Print every entry, word for word, and skip the images.

_Records from a dataset:_
= = = = =
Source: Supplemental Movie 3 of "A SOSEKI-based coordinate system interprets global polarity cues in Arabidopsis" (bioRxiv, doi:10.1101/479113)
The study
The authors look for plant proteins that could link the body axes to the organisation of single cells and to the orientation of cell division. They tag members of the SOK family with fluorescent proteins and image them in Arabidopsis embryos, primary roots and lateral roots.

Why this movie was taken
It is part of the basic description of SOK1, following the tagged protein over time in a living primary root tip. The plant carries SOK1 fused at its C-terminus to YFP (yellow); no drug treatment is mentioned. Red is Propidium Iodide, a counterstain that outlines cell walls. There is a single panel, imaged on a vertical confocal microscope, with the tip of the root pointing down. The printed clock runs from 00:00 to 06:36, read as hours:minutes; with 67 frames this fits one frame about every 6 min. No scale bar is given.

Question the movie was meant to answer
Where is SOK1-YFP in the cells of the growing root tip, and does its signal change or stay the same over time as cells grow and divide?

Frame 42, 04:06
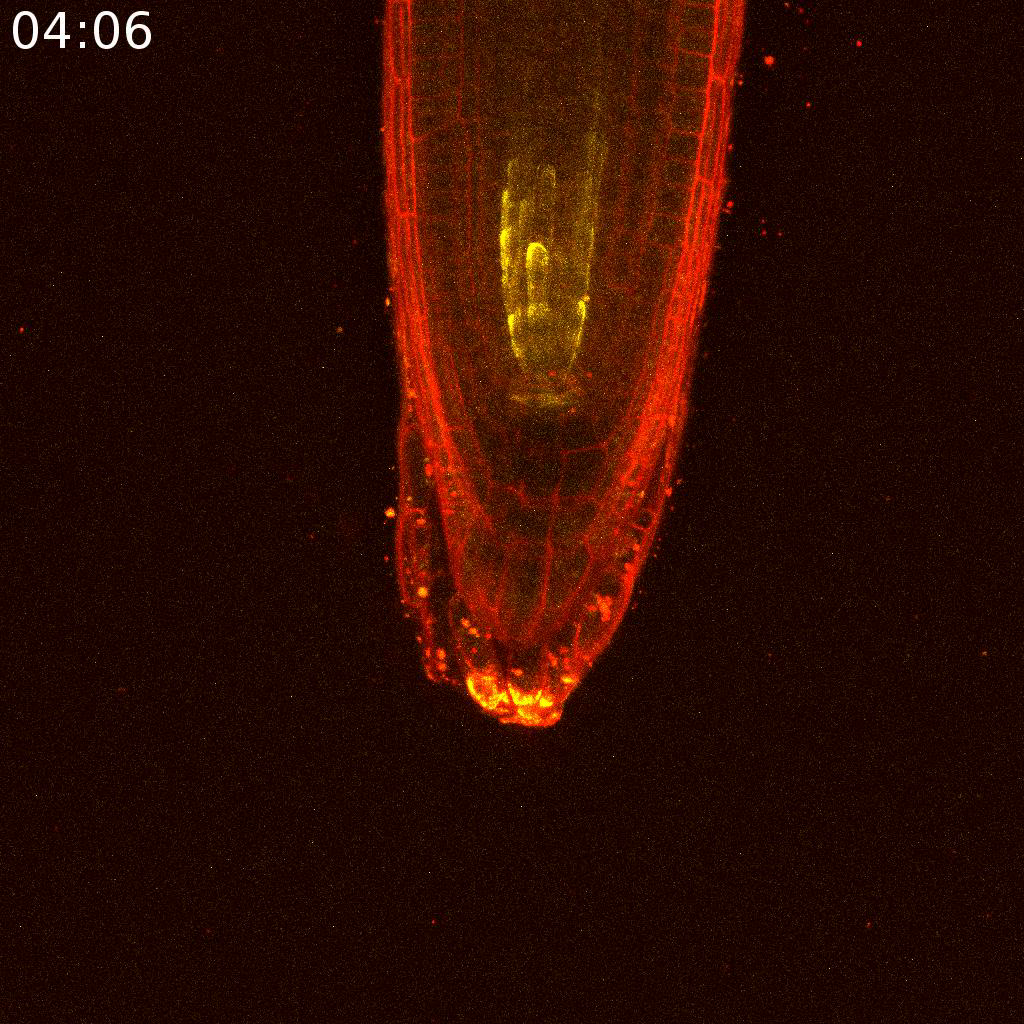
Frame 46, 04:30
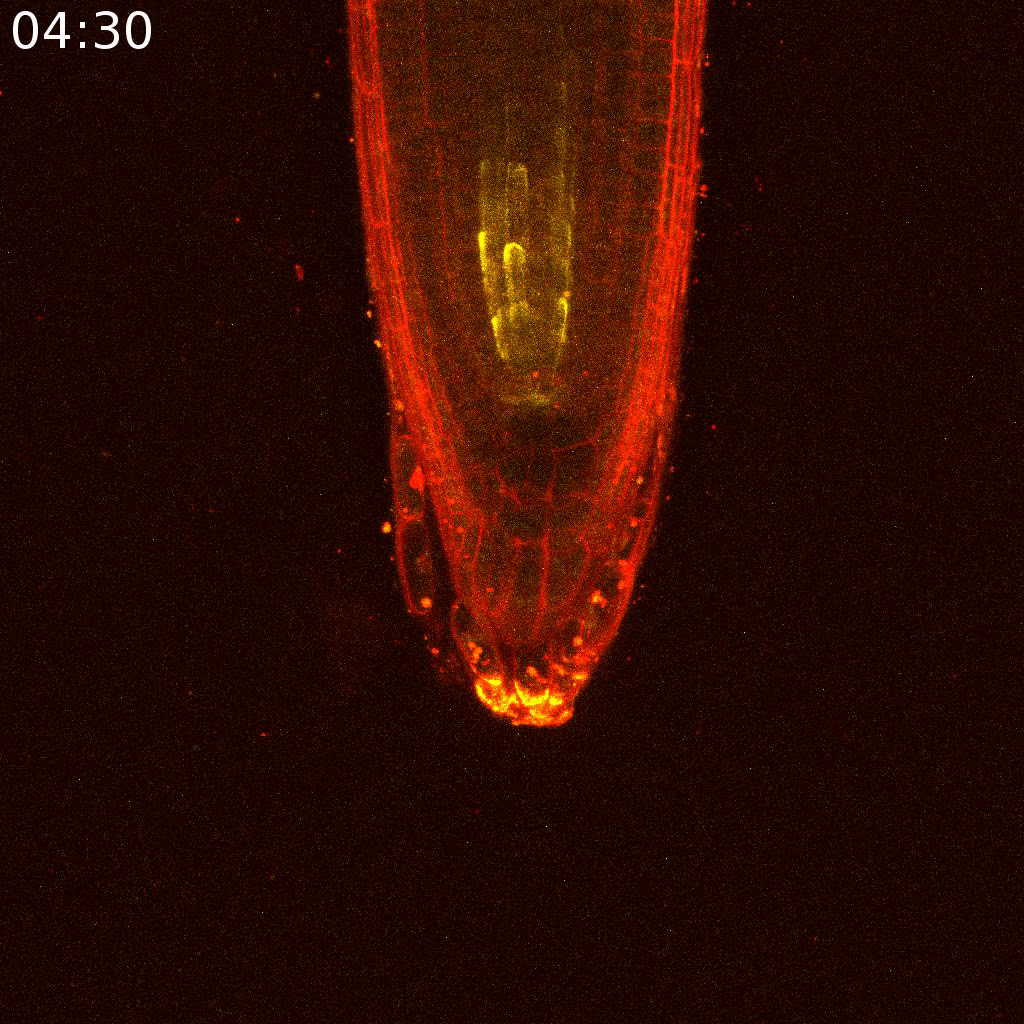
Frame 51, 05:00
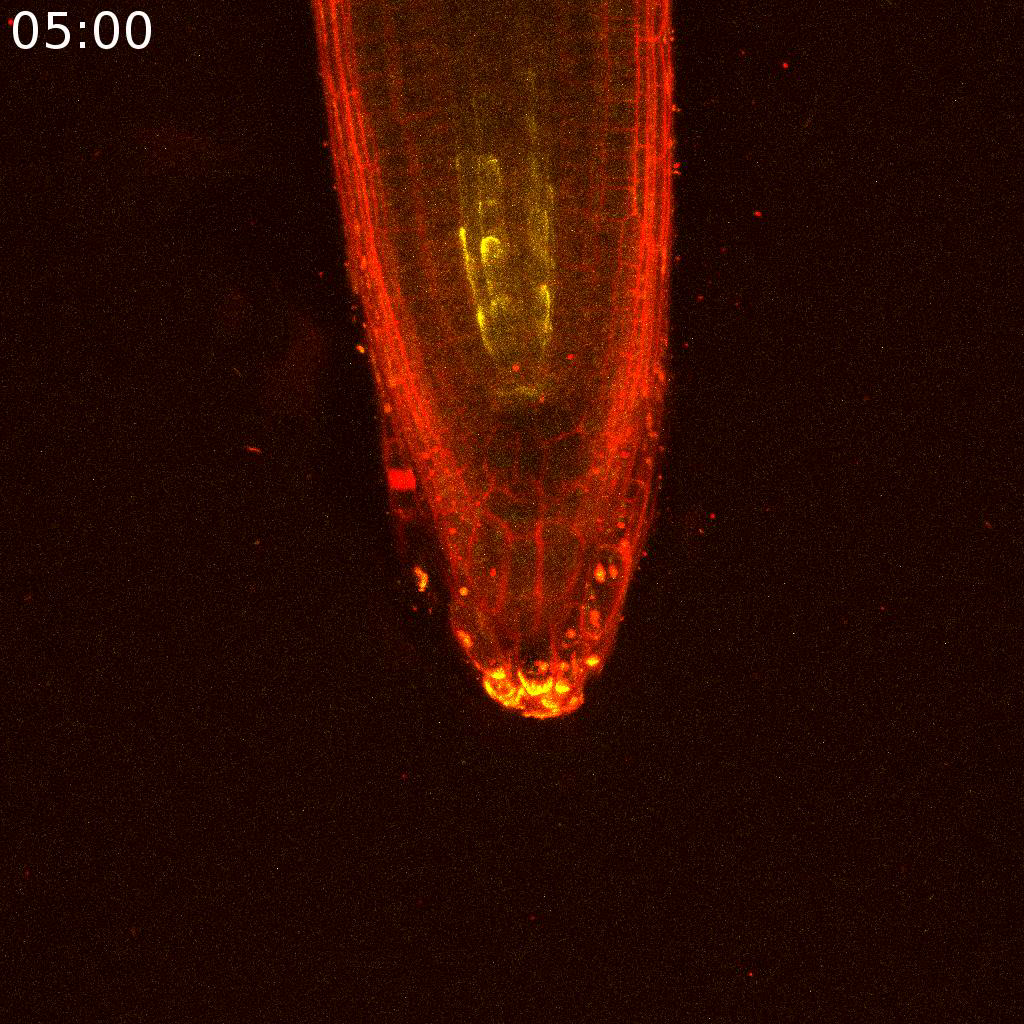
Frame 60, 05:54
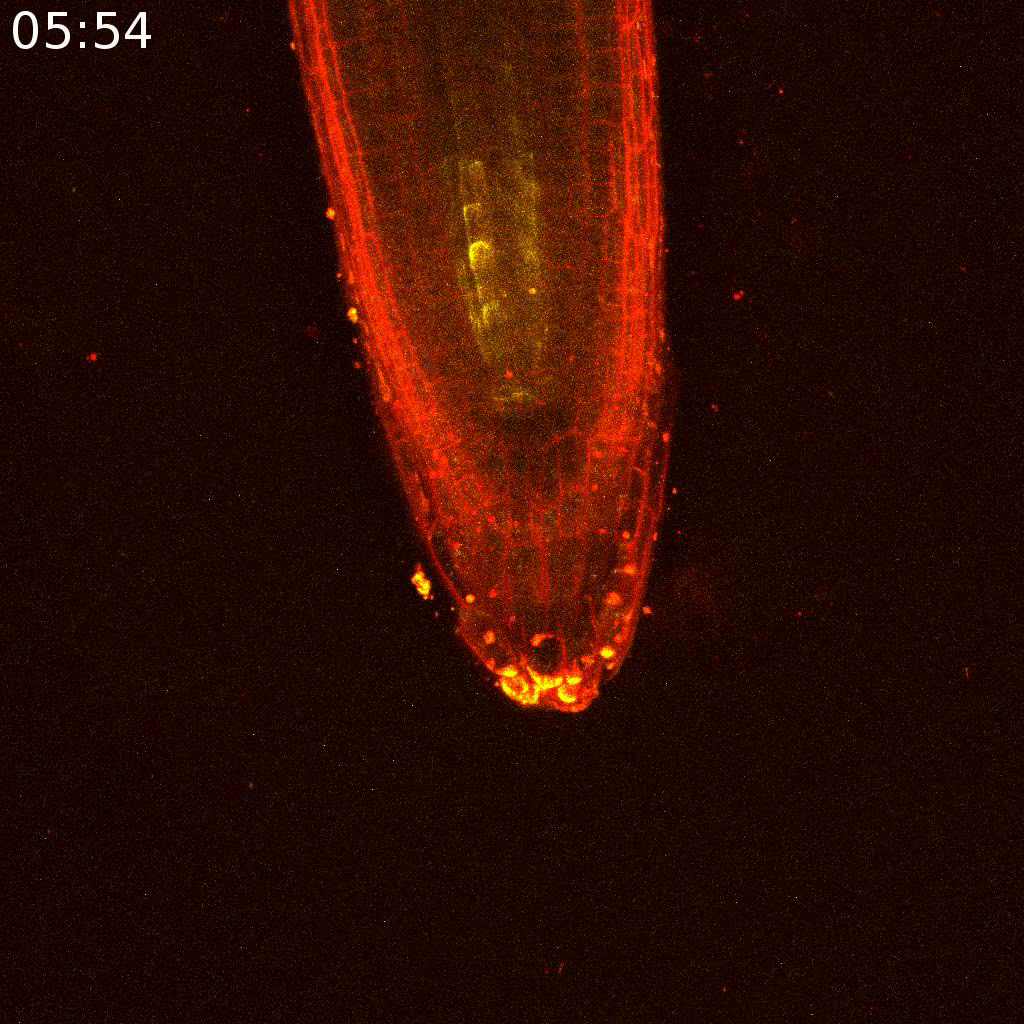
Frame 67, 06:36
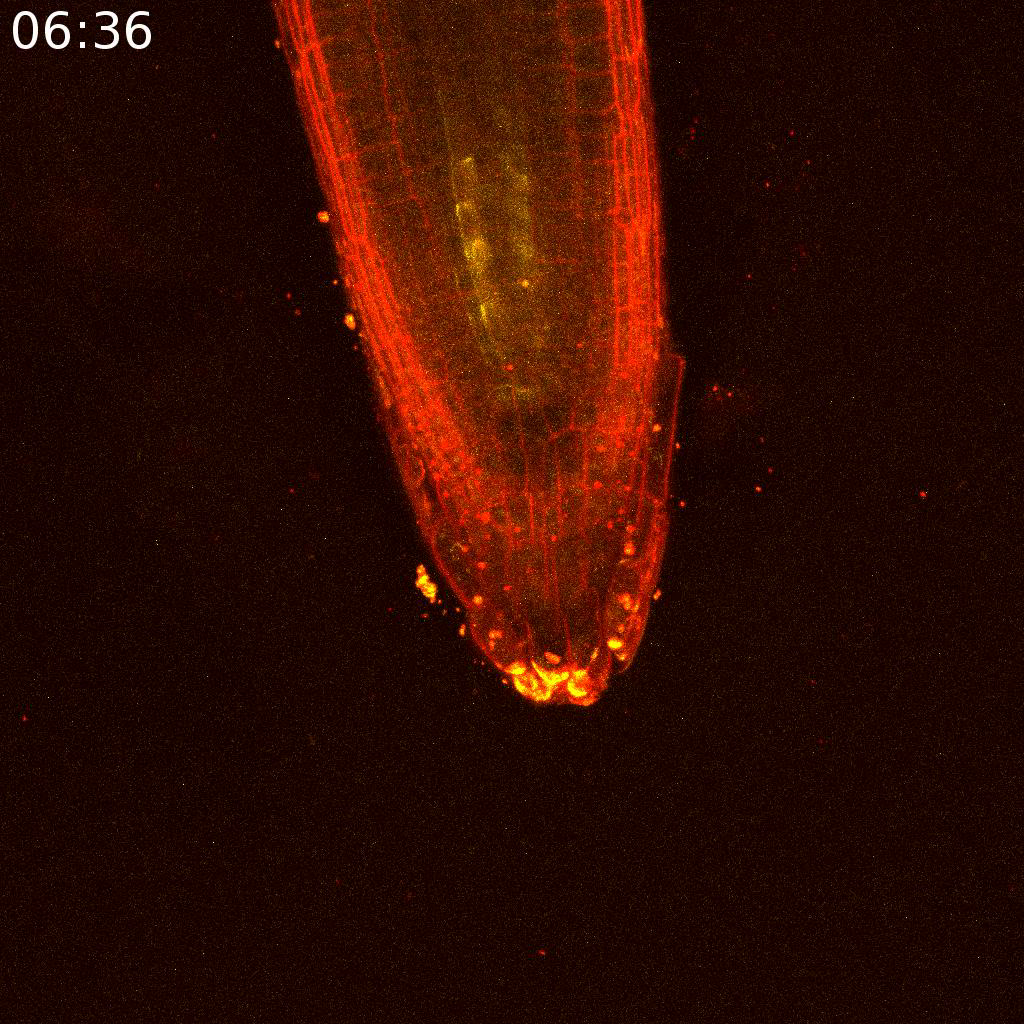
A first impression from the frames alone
A new SOK1-YFP mark builds up midway along one stele cell length and becomes a hooked corner. Frames: until about 04:30 there is only a lateral line between the core hook and the cap above. A transverse band then appears near the midpoint, strengthens over roughly 30 min, and bends down the outer side like the older hooks. It holds while most other stele signal dims, so general brightening or focus does not easily explain it. Inference: this may be SOK1 polarity set up anew at the shootward end of a lower daughter cell after a transverse division. That is the event the movie was meant to test and the notes leave open. A neighbouring cell entering the section is the main alternative.

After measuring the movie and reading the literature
Polarity mark appears mid-cell, perhaps after a division
In one cell of one root, a corner-marking protein appears halfway along the cell, which the authors already print as a cell that divided; the single, shifting optical slice fits that reading but cannot prove that a new wall formed or when the mark was made.

SOK1-YFP marks the shootward, outer corner of young vascular cells. Is the mark that appears halfway along one stele cell a corner rebuilt after division? The decisive tests, a z-stack and a resolved new wall, are missing, and this is one cell in one root.

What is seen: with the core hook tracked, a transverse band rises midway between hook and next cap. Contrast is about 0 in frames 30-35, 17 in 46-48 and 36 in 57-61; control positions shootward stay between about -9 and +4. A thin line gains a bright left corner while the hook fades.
= = = = =
_PROBLEM SOLUTION:_
Source: Supplemental Movie 3 of "A SOSEKI-based coordinate system interprets global polarity cues in Arabidopsis" (bioRxiv, doi:10.1101/479113)
The study
The authors look for plant proteins that could link the body axes to the organisation of single cells and to the orientation of cell division. They tag members of the SOK family with fluorescent proteins and image them in Arabidopsis embryos, primary roots and lateral roots.

Why this movie was taken
It is part of the basic description of SOK1, following the tagged protein over time in a living primary root tip. The plant carries SOK1 fused at its C-terminus to YFP (yellow); no drug treatment is mentioned. Red is Propidium Iodide, a counterstain that outlines cell walls. There is a single panel, imaged on a vertical confocal microscope, with the tip of the root pointing down. The printed clock runs from 00:00 to 06:36, read as hours:minutes; with 67 frames this fits one frame about every 6 min. No scale bar is given.

Question the movie was meant to answer
Where is SOK1-YFP in the cells of the growing root tip, and does its signal change or stay the same over time as cells grow and divide?

Frame 42, 04:06
Frame 46, 04:30
Frame 51, 05:00
Frame 60, 05:54
Frame 67, 06:36
A first impression from the frames alone
A new SOK1-YFP mark builds up midway along one stele cell length and becomes a hooked corner. Frames: until about 04:30 there is only a lateral line between the core hook and the cap above. A transverse band then appears near the midpoint, strengthens over roughly 30 min, and bends down the outer side like the older hooks. It holds while most other stele signal dims, so general brightening or focus does not easily explain it. Inference: this may be SOK1 polarity set up anew at the shootward end of a lower daughter cell after a transverse division. That is the event the movie was meant to test and the notes leave open. A neighbouring cell entering the section is the main alternative.

After measuring the movie and reading the literature
Polarity mark appears mid-cell, perhaps after a division
In one cell of one root, a corner-marking protein appears halfway along the cell, which the authors already print as a cell that divided; the single, shifting optical slice fits that reading but cannot prove that a new wall formed or when the mark was made.

SOK1-YFP marks the shootward, outer corner of young vascular cells. Is the mark that appears halfway along one stele cell a corner rebuilt after division? The decisive tests, a z-stack and a resolved new wall, are missing, and this is one cell in one root.

What is seen: with the core hook tracked, a transverse band rises midway between hook and next cap. Contrast is about 0 in frames 30-35, 17 in 46-48 and 36 in 57-61; control positions shootward stay between about -9 and +4. A thin line gains a bright left corner while the hook fades.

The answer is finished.